Participation trophies Boomers always complain about, abound at the highest level of professional soccer yet nobody is talking about it.
Apart from the respective national championships and the continent-wide Champions League, teams are constantly plugged into avenues that make organizers a lot of money while offering the clubs rubber cups.
Even to their detriment.
Liverpool are supposed to be resting their legs given the number of domestic fixtures waiting for them yet they are on their way to Doha to face Monterrey FC in a semi-final clash of the Club World Cup.
The tournament which replaced the Intercontinental Cup remains an avenue for FIFA to make money while clubs are bundled together every December to try and play fixtures no one really cares about.

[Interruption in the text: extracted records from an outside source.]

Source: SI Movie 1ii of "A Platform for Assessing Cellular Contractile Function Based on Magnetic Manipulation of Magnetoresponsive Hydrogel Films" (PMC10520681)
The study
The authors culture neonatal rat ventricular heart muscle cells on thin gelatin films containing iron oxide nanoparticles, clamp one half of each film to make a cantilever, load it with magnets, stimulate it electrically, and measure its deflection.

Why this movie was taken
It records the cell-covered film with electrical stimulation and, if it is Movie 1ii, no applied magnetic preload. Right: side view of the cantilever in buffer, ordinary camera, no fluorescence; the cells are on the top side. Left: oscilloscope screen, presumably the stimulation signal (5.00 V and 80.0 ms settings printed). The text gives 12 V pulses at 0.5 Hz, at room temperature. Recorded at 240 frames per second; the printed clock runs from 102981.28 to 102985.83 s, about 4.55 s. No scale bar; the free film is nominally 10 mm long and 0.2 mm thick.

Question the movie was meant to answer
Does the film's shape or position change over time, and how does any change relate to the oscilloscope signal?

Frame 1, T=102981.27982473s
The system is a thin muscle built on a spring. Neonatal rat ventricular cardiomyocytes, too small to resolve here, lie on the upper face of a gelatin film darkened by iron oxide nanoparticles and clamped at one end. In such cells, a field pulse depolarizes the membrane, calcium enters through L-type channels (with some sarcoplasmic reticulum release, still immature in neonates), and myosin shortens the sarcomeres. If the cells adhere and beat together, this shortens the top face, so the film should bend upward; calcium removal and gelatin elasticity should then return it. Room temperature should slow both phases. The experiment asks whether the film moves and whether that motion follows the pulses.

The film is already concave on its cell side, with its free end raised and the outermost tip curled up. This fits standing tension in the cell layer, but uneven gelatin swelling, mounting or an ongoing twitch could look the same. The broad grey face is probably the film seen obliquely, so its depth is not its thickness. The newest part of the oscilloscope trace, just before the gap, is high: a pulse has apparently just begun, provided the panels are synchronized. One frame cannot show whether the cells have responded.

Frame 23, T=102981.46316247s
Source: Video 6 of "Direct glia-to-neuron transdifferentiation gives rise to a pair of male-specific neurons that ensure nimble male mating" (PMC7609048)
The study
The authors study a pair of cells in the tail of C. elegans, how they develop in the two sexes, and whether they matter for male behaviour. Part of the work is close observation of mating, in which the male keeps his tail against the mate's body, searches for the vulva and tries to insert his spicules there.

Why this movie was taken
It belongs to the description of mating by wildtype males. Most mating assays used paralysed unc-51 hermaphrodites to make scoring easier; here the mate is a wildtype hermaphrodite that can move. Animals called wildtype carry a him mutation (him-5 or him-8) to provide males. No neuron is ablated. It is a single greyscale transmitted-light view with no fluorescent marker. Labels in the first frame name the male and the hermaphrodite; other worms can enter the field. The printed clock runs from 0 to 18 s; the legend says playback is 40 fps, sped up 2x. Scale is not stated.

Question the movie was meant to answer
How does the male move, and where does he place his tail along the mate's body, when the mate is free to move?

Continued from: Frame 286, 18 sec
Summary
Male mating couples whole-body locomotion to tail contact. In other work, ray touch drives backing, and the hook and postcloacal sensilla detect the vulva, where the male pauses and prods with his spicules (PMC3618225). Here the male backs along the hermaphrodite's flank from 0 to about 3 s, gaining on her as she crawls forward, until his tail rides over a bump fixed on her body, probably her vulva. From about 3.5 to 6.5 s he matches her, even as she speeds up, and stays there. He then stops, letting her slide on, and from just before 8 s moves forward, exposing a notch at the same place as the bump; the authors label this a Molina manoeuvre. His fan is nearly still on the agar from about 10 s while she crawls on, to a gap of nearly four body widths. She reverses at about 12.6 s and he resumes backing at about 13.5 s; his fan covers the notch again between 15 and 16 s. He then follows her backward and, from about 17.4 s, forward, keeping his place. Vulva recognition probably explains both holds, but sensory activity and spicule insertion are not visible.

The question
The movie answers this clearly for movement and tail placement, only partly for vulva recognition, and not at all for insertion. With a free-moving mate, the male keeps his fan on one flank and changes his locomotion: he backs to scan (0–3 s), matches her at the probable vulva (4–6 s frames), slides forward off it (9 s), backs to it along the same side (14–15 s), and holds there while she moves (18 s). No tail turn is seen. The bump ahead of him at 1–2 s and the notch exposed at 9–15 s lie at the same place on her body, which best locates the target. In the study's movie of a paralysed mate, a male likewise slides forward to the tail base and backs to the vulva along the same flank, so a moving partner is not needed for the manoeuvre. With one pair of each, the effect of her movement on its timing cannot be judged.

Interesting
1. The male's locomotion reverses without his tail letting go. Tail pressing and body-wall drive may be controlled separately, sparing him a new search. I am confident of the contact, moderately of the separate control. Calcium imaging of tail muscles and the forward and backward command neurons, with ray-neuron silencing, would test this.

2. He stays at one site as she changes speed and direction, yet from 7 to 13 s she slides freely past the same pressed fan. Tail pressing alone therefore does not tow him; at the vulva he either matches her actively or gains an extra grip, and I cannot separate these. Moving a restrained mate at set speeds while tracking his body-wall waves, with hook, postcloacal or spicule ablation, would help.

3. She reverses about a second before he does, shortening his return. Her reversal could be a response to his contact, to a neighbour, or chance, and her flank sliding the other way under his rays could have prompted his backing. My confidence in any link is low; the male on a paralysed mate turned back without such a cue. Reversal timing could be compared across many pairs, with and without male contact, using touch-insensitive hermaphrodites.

In being plugged directly into the last four, European champions are said to have it easy yet the tournament continues to add to the pile of fixtures that await clubs towards the end of the year.
Liverpool, like every other European champion before them are not complaining. For starters winning the Club World Cup means the Merseyside Red get to take home 4 million pounds as prize money, an amount that is just half of what they got in winning the Champions League last season.

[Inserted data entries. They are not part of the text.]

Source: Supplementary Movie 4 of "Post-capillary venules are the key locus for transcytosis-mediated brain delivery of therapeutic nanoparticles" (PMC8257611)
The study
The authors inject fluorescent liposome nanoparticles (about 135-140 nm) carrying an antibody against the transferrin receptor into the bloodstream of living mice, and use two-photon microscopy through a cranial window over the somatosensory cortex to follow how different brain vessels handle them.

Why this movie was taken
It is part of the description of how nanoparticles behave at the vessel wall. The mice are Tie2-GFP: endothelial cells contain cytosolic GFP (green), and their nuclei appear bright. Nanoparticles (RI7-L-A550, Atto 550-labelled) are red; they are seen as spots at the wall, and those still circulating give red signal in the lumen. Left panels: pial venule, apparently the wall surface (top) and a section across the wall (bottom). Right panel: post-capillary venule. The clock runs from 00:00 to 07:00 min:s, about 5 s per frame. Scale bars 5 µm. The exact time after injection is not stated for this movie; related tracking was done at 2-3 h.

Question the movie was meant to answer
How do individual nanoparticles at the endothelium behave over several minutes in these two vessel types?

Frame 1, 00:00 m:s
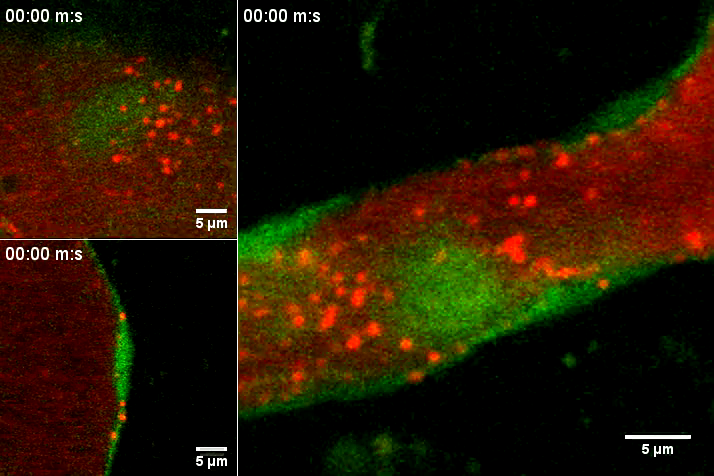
Brain endothelial cells form the thin, tight-junction-sealed lining of these venules, and here they meet liposomes built to grip their transferrin receptor. That receptor normally carries iron-loaded transferrin into the cell by clathrin-mediated endocytosis, then recycles through endosomes. A bound nanoparticle could therefore stay on the luminal surface, detach, enter vesicles that are moved along the cytoskeleton or sent to lysosomes, or cross to the brain side. Following single particles for seven minutes can show which are held, which wander and which travel directionally, and whether pial and post-capillary venules differ.

At the start, both vessels still carry circulating liposomes, seen as diffuse Atto 550 signal in the lumen, while many others are already associated with the endothelium as discrete spots. In the pial section, these lie within the thin GFP-filled wall, flanking the thicker part that probably holds the nucleus. Face on, they gather mostly to one side of the nucleus in both vessels, perhaps in perinuclear endosomes, and few overlie it. The post-capillary venule also has larger patches, probably several particles together. No particle is clearly in the surrounding tissue. A single frame cannot separate surface-bound from internalised particles, whose size is below optical resolution; their motion will help.

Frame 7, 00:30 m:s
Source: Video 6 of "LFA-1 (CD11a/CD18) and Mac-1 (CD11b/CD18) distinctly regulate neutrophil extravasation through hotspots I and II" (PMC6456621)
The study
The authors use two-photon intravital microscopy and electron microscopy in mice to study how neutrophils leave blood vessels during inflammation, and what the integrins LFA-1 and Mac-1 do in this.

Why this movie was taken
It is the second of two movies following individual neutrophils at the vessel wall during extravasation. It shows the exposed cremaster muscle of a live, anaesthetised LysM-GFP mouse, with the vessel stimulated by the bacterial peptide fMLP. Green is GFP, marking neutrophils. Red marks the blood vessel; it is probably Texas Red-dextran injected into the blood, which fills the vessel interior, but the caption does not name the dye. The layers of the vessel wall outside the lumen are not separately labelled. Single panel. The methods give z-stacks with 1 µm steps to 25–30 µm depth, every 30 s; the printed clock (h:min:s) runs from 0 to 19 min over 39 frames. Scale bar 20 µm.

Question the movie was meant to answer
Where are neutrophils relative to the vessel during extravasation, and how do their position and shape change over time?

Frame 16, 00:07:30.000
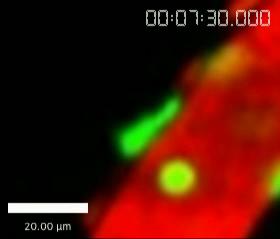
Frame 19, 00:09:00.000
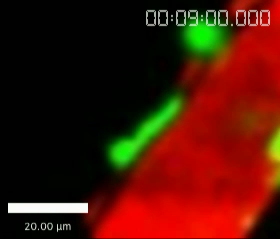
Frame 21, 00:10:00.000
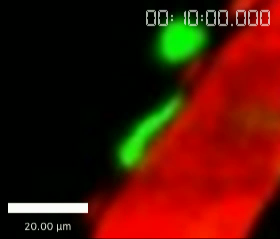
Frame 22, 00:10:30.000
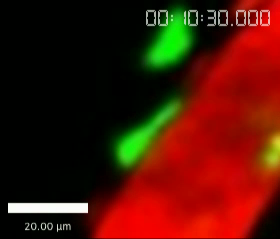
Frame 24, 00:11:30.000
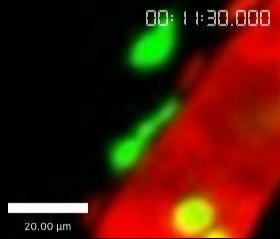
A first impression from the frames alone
The extravascular neutrophil is often compact or recoiling when a luminal neutrophil presses on the other side of the same wall. Seen: the first cell rounds and draws back at 06:30 with a luminal neutrophil against its body. It recoils about 8 µm at 12:00, in the same frame that another lands beside it. It is rounded and shortened at 15:30-16:00 with a third in contact, then is a long club again at 17:00, one frame after that cell leaves. Its longest uninterrupted stretch (about 23 µm, 08:30-11:30) falls when no luminal neutrophil is seen beside its body. The notes treat the landings and the shape changes as separate events. Inference: the two may be coupled through the endothelium. A luminal cell could load or signal through the wall, or a compact cell underneath could bulge the endothelium and catch passing cells. Against it: the cell was also compact at 02:30-03:30 and 13:00 without a luminal cell against its body, was still long at 01:00 and 05:30 with one nearby, and had begun rounding by 15:00.

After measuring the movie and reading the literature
Wall neutrophil sometimes compact beside luminal neutrophils
In one 19-minute mouse movie, a single neutrophil held in the vessel wall shortened sharply as another neutrophil landed on the blood side of the wall in two of four landings, but four of its six sharp shortenings happened with no landing, so a link between the cells is not shown.

The tests this idea most needs cannot be run here: the endothelium is unlabelled, the z-stacks are not supplied, frames are 30 s apart and only one wall cell can be measured. The test that could be run on length over the whole movie came out against it (p=0.37).

A neutrophil that appears to lie in the vessel wall keeps its upper tip roughly in place while its lower body extends and draws back. The first reader saw that it was often compact when another neutrophil pressed on the blood side of the same wall.

Some coincidences are real. Luminal cells touch its body in three episodes, 06:30, 12:00-12:30 and 15:30-16:30, and another meets its end at 05:30. At 06:30 it shortens by 3 µm and re-extends in the next frame. At 12:00 its free end withdraws 7.7 µm within one interval. In contact frames it is less elongated (aspect ratio 2.2 against 3.2) and wider, at the smallest p the series allows, and this mostly survives dropping any one episode (p=0.03-0.09). A pasted luminal cell does not reproduce it.

The counts limit the claim. Two of four contact onsets bring a marked shortening, but four of six marked shortenings have no contact onset (p=0.135). Three of eight short frames are contact frames. The shortest lengths, about 12 µm at 02:30-03:30, have no luminal cell against the body. The end contact causes no shortening. The cell is still compact at 13:00 after the second visitor has gone, and was already rounded before the third came. When the third leaves, length does not recover (17.4 to 17.3 µm); the cell only thins. Outward bulging and free-end position show no effect over the whole movie. Stricter thresholds give smaller p values, but they were chosen after seeing the data.

The likeliest account is ordinary: a tethered wall neutrophil probing back and forth, as the paper describes, while luminal cells pass. Its lengths fall within the range the paper plots for extravasating cells. A push or signal through the endothelium is not excluded, but no cause was tested. Even contact is uncertain, because luminal cells retain dye signal, suggesting overlap in depth.

Five other movies gave no usable wall cell. The paper shows this cell in three stills, none with a luminal cell against it. The nearest coupling idea I opened concerns early neutrophils helping later ones adhere in vitro. I found no report of the proposed link, and one cell in one movie does not establish it.

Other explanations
(1) Luminal cell makes the wall cell recoil (pressure or signal through endothelium), about 8%. For: -3.2 and -6.6 µm at onsets 14 and 25. Against: +0.4 at 12 and -1.0 at 32; no consistent relaxation at offset; no bulge effect (p=0.23-0.29). Order inside a 30 s interval is unknown.
(2) Compact wall cell or hotspot catches passing cells, about 7%. For: compaction precedes the third contact by 3.5 min; early cells promote adhesion of later ones in vitro. Against: no luminal cell held in compact frames 6-8 or 27-31; no inward bulge seen beyond the 1-2 µm edge noise; endothelium unlabelled.
(3) Depth or projection effect, about 10%: luminal cells may lie at another depth and overlap may exaggerate width. For: they keep red signal (mean 147-175) instead of excluding dye; frames 33-34 look partly merged; width responds more than length. Against: paste test shows almost no effect; the free-end retraction at 12:00 is unmistakable. This weakens 'contact' more than 'recoil'.

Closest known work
Nearest: PMC6456621 (source, opened): same cell, same cyclic lengthening; it does not relate shape to luminal neighbours. Next: PMC10407253 (opened, passages): a first wave of neutrophils makes endothelium adhesive so a second wave adheres nearby; shares one cell affecting another via endothelium, but in vitro, through filopodia, and cells were not followed after diapedesis. PMC10431918 (opened, passages): delayed uropod detachment and elongation in vivo, relieved by a CD31 agonist; explains tethered stretching with no neighbour. PMC6303217 (opened, passages): sub-endothelial crawling dependent on CXCL1; no luminal neighbours. PMC2250804 (opened, passages): endothelial domes over adherent neutrophils; bears on the bulge idea only. Search openings only: PMC8437435, PMC8167051, PMC3448630, PMC9672103. What would be left as new: only the timing match between luminal contact and wall-cell compaction, in one cell.

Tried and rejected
Automatic contact flags at frames 1, 6, 7: edge fringes, dropped. First outer-side measurement clipped the free end at -5 µm, understating frames 18-24; length and front results discarded and redone in a check. Detrending by a 9-frame median gave no significant effect on the clipped data (p=0.07-0.80). Whole-frame registration returned exactly zero and was not trusted. Video 5's upper-wall cell was inspected but its neighbours cannot be separated. Glow artefact tested by pasting a luminal cell: not supported. Event test came out against a strong link at the 1.9 µm threshold (p=0.135).

Jurgen Klopp’s men scoured through 11 matches in order to get 8 million pounds from UEFA, while just two matches at Qatar will see them take home 4 million pounds.
Their coach is also the one person that is not a bit bothered by the stress the trip to and fro the tiny desert will have on his squad. For starters, he made sure to throw away the EFL Cup fixture against Aston Villa yesterday as not even the Reds’ fans could recognize any of the starting line-up much less the bench.
Klopp still and won’t care.
For a man that was subjected to so much ridicule during his time at Dortmund and his early days at Liverpool, for being a serial loser at every major final he took his team to, any little trophy no matter how phony it might look will mean every bit to him.
Liverpool, itself once had a chance to lay hands on the Club World Cup back in 2005 but the Miracle of Istanbul couldn’t help them overcome Sao Paolo.
The tournament may remain nothing more than a glorified rubber cup event but Liverpool and everyone who works at the club appear to have a reason to want it.